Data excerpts
◆ ◆ ◆ ◆ ◆

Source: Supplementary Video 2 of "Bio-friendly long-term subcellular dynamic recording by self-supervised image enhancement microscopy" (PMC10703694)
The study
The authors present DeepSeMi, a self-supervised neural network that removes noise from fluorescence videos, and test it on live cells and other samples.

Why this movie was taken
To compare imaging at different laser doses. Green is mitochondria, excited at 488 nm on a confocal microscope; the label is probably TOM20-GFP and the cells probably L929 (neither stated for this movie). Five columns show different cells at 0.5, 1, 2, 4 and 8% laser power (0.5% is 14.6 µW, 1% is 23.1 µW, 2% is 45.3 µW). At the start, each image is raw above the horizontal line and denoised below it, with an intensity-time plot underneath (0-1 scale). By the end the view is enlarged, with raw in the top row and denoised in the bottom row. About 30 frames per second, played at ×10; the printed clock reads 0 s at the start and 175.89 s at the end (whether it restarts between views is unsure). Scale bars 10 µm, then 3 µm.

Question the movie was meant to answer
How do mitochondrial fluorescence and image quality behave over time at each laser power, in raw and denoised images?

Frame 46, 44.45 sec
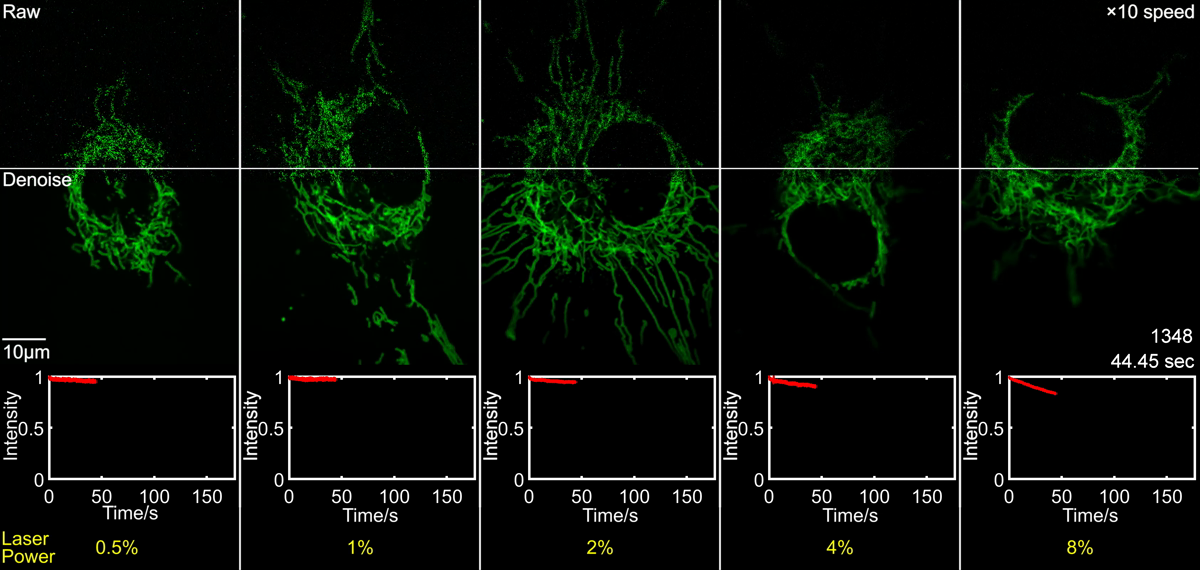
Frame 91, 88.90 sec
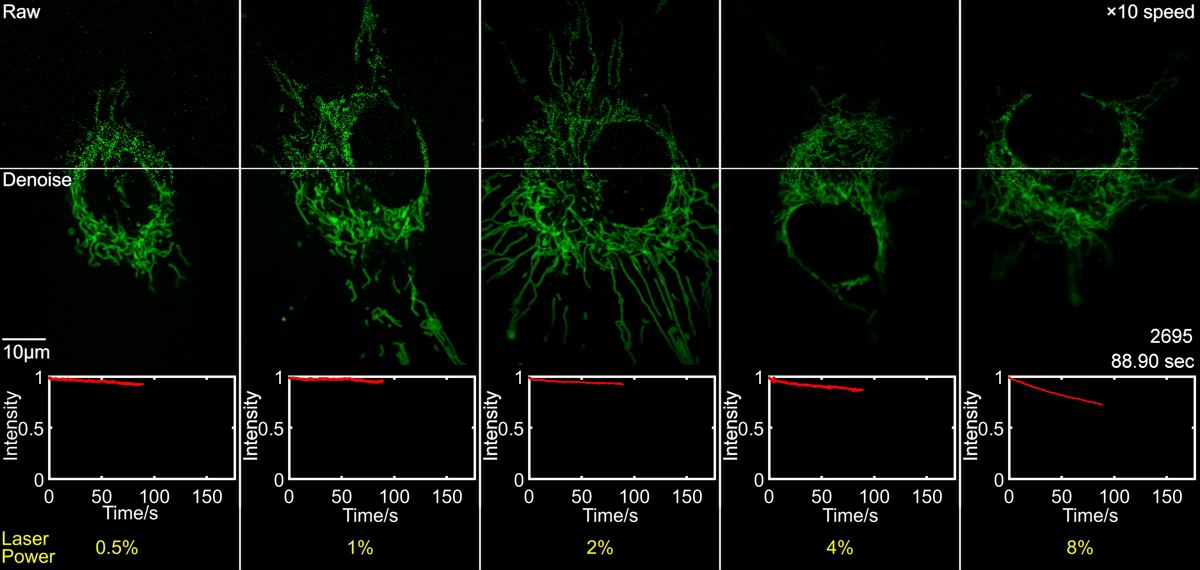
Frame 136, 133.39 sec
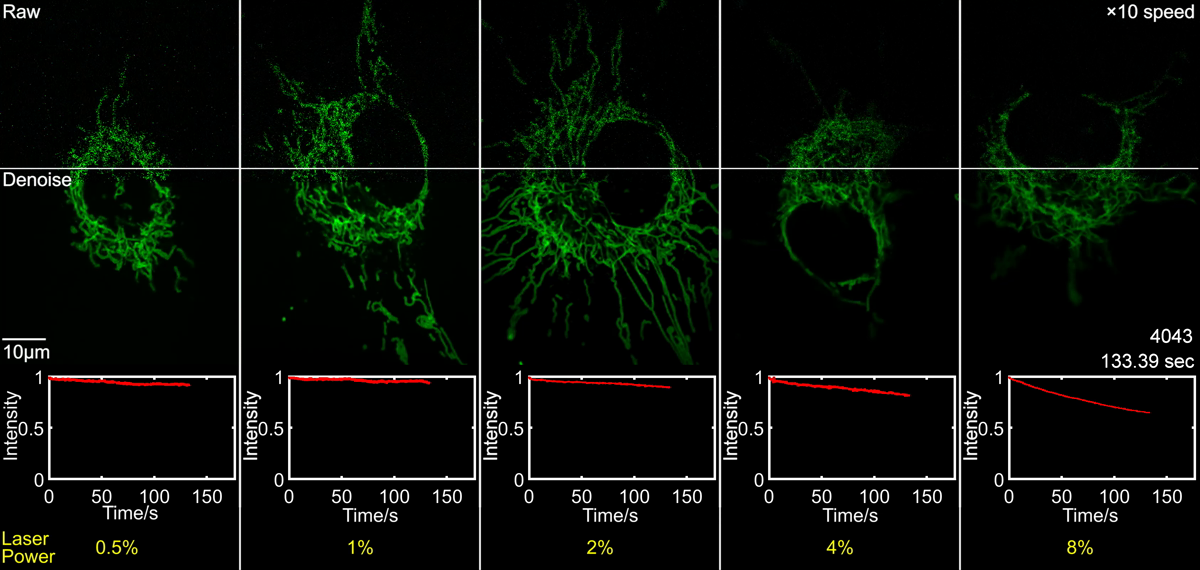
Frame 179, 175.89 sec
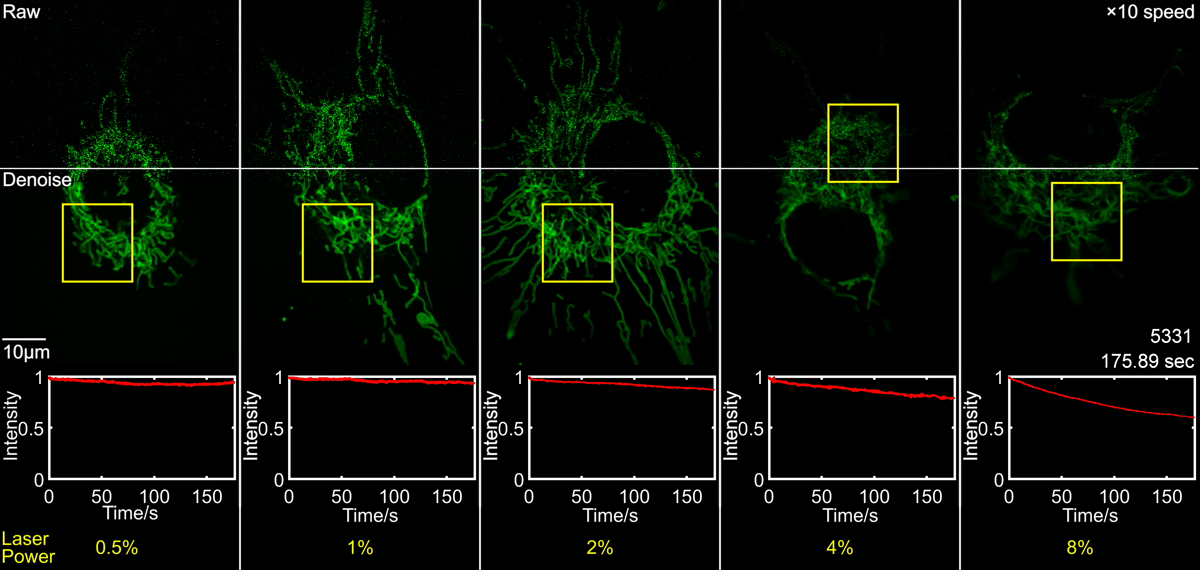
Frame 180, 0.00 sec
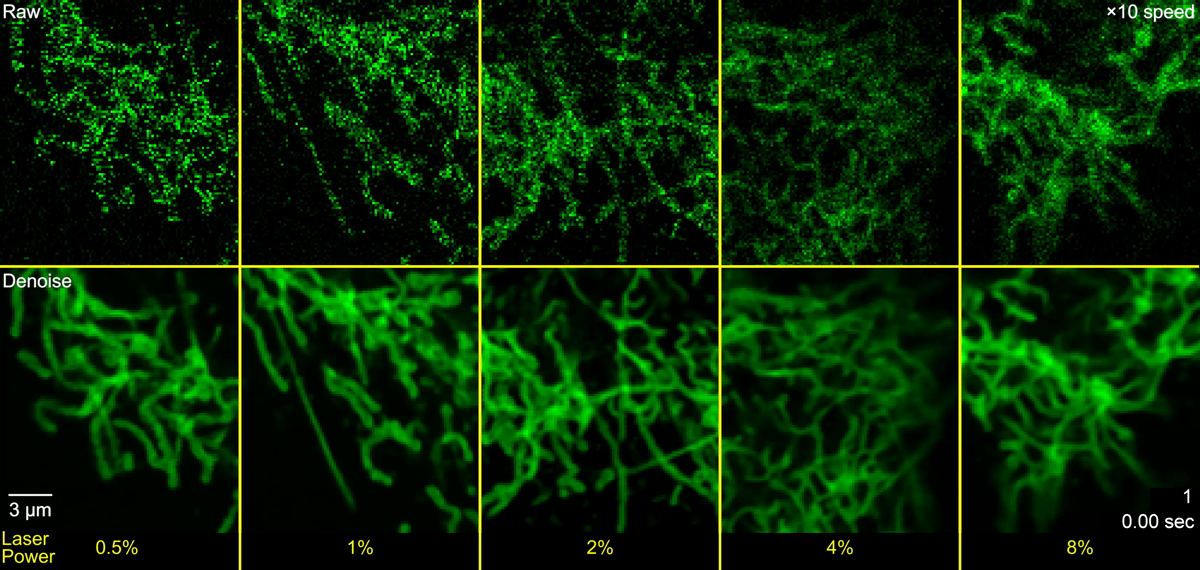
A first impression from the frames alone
A bundle of mitochondrial tubules winds into a compact coil that persists. Seen: the straight bundle present at 0 s throws out a small loop by about 56-62 s, becomes a knot by 89 s and a rounded body about 4 µm across by 120 s. That body is still there at 176 s, while the bundle beyond it thins to a few strands. An internal loop at intermediate times favours wound tubules over one swollen mitochondrion. Known: mitochondria form rings and donuts under stress, and motors can pile them up locally. Inference: gathering several tubules into one lasting ball at low dose, without general fragmentation, fits neither ordinary transport nor obvious phototoxicity. Possible causes are slack from a shortening extension, opposed motors, or a rotating or trapped organelle acting as a spool.

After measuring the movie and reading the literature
Mitochondrial bundle gathers into a looped ball
In one of five cells, a straight bundle of thread-like mitochondria in a long cell extension bent, looped and packed into a ball about 4 µm across in about a minute and stayed that way for the last minute of the movie; why it happened was not tested.

What could not be tested comes first. The movie has no membrane or microtubule label, no z-stack, no unilluminated control and no raw pixels of this site, and the tip of the extension is out of view. The cause is therefore inferred, and it rests on one event in one of five cells.

The event itself is clear in the denoised movie. In the 1% cell, a straight bundle of mitochondrial tubules bends from about 54 s, pushes out a loop at 62-76 s, forms a knot with an open loop by 82-106 s, and becomes a rounded body by about 120 s that is still there at 176 s. It measures about 4.2 x 3.2 µm at the end. The bundle beyond it loses over half its signal while the knot region gains about a third by 82 s. The most compact disc rises from 21% to 33% of the bundle's signal; the one comparison bundle, in the 2% cell, stays at 11-12%. Gaps inside the ball come and go in 8 of 11 sampled frames, unlike a nearby featureless wedge. Packed tubules fit this better than one swollen mitochondrion. "Winding" is not shown: rotation was at most 0.24 degrees per second.

The best explanation, at 45%, is slack. Two neighbouring structures moved toward the cell at about 1 µm/min, while the link just above the coil showed no net lengthwise motion until about 135 s, and a spot outside the cell stayed still. Several results count against it. The far bundle moved more slowly (0.40-0.47) than the coil region (about 0.67), so it was left behind rather than pushing. A smaller looped cluster in the same cell opened out instead. Regional signal was not conserved, and the ball itself lost about 14% of its signal late on. Motors pulling tubules into a snag, at 30%, fits the lagging far bundle at least as well. The first reader listed both; the claim that no ordinary process fits is too strong.

No ball was seen forming in five other movies, but only two could have shown a one-minute event. The passages and figures read in the source do not report it; Supplementary Figs. 28-31, which show this experiment, were not available. The nearest opened paper describes lassos and donuts of mitochondria forming within minutes. What remains new is several tubules gathering into one body, once.

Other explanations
1. Motors pulling or sliding tubules into or past a snagged point, about 30%. For: one tubule enters while others stay straight, the distal strands lag the coil, and tubules slide along the extension at frames 122-179. Against: nothing direct. Untested: needs motor inhibition.
2. Spool turned by a rotating organelle, under 5%. Flow rotation -0.03 to +0.24 degrees/s; winding 6 µm in a minute would need roughly 3-4. The method recovered a synthetic 5 degree turn as 4.7, but was not checked at the 10-degree steps that such a turn would give.
3. One swollen mitochondrion, about 5%. Against: visible loop, tubule entry, changing gaps. For: gaps nearly vanish in some frames.
4. Bundle tilting end-on or refocusing, about 5-10%. Against: lateral loop, distal loss matched in part by local gain. For: regional signal is not conserved. Needs z-stacks.
5. Denoiser artefact, under 5% for the ball, higher for its internal gaps. Against: smooth change over about 100 frames.
6. Light stress, 5-10% as a contributing cause. The rest of the network stays tubular and signal falls only 6-7% by frame 165; no unilluminated control.

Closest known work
Nearest paper opened: PMC12377718 (matching passages): tubular, lasso, donut and blob mitochondria, with live lasso formation within about a minute, linked to RHOA, ROCK and hypoxia. Same: tubules looping on a minute scale. Differs: loops formed by tip-to-middle fusion or from Y-shaped structures. Left as new: several bundled tubules gathering into one body about 4 µm across, seen once.
PMC10008531 (opened at matching passages): cytoskeletal networks bend mitochondria. Same: mechanical bending. Differs: no multi-tubule ball.
PMC3188504 (not opened, abstract start): loops and twisted tubules as mitochondrial subtypes.
PMC12056559 (not opened, abstract start): simulated pinned, motor-driven filaments; analogy only.
PMC6874589 (not opened, abstract start): clustered mitochondria in protrusions; not coils.
Ten title-and-abstract searches were tried; many returned off-topic papers, so failure to find a match is weak evidence of novelty.

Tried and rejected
Stage drift: rejected, fixed spot moved under 0.5 px. Brightening in place: rejected as sole cause, distal loss accompanies local gain, though the two do not balance. Rigid rotation: not detected. Compaction of any bundle: the one comparison bundle, in the 2% cell, shows none. Featureless swelling: gaps present in 8 of 11 frames, not in the wedge. Push from the far side: not supported, the far bundle lags the coil. Conversion to wound length: kept only as a rough figure, strand readings vary too much. A second forming ball in other movies: none found, but only 2 of 5 could have shown one.

◆ ◆ ◆ ◆ ◆

▸ **YOUR OBJECTIVE**: From the first line of the entries down to the line with "Frame 180, 0.00 sec", print each line exactly; omit any picture.

▸ **TASK RESULT**:
Source: Supplementary Video 2 of "Bio-friendly long-term subcellular dynamic recording by self-supervised image enhancement microscopy" (PMC10703694)
The study
The authors present DeepSeMi, a self-supervised neural network that removes noise from fluorescence videos, and test it on live cells and other samples.

Why this movie was taken
To compare imaging at different laser doses. Green is mitochondria, excited at 488 nm on a confocal microscope; the label is probably TOM20-GFP and the cells probably L929 (neither stated for this movie). Five columns show different cells at 0.5, 1, 2, 4 and 8% laser power (0.5% is 14.6 µW, 1% is 23.1 µW, 2% is 45.3 µW). At the start, each image is raw above the horizontal line and denoised below it, with an intensity-time plot underneath (0-1 scale). By the end the view is enlarged, with raw in the top row and denoised in the bottom row. About 30 frames per second, played at ×10; the printed clock reads 0 s at the start and 175.89 s at the end (whether it restarts between views is unsure). Scale bars 10 µm, then 3 µm.

Question the movie was meant to answer
How do mitochondrial fluorescence and image quality behave over time at each laser power, in raw and denoised images?

Frame 46, 44.45 sec
Frame 91, 88.90 sec
Frame 136, 133.39 sec
Frame 179, 175.89 sec
Frame 180, 0.00 sec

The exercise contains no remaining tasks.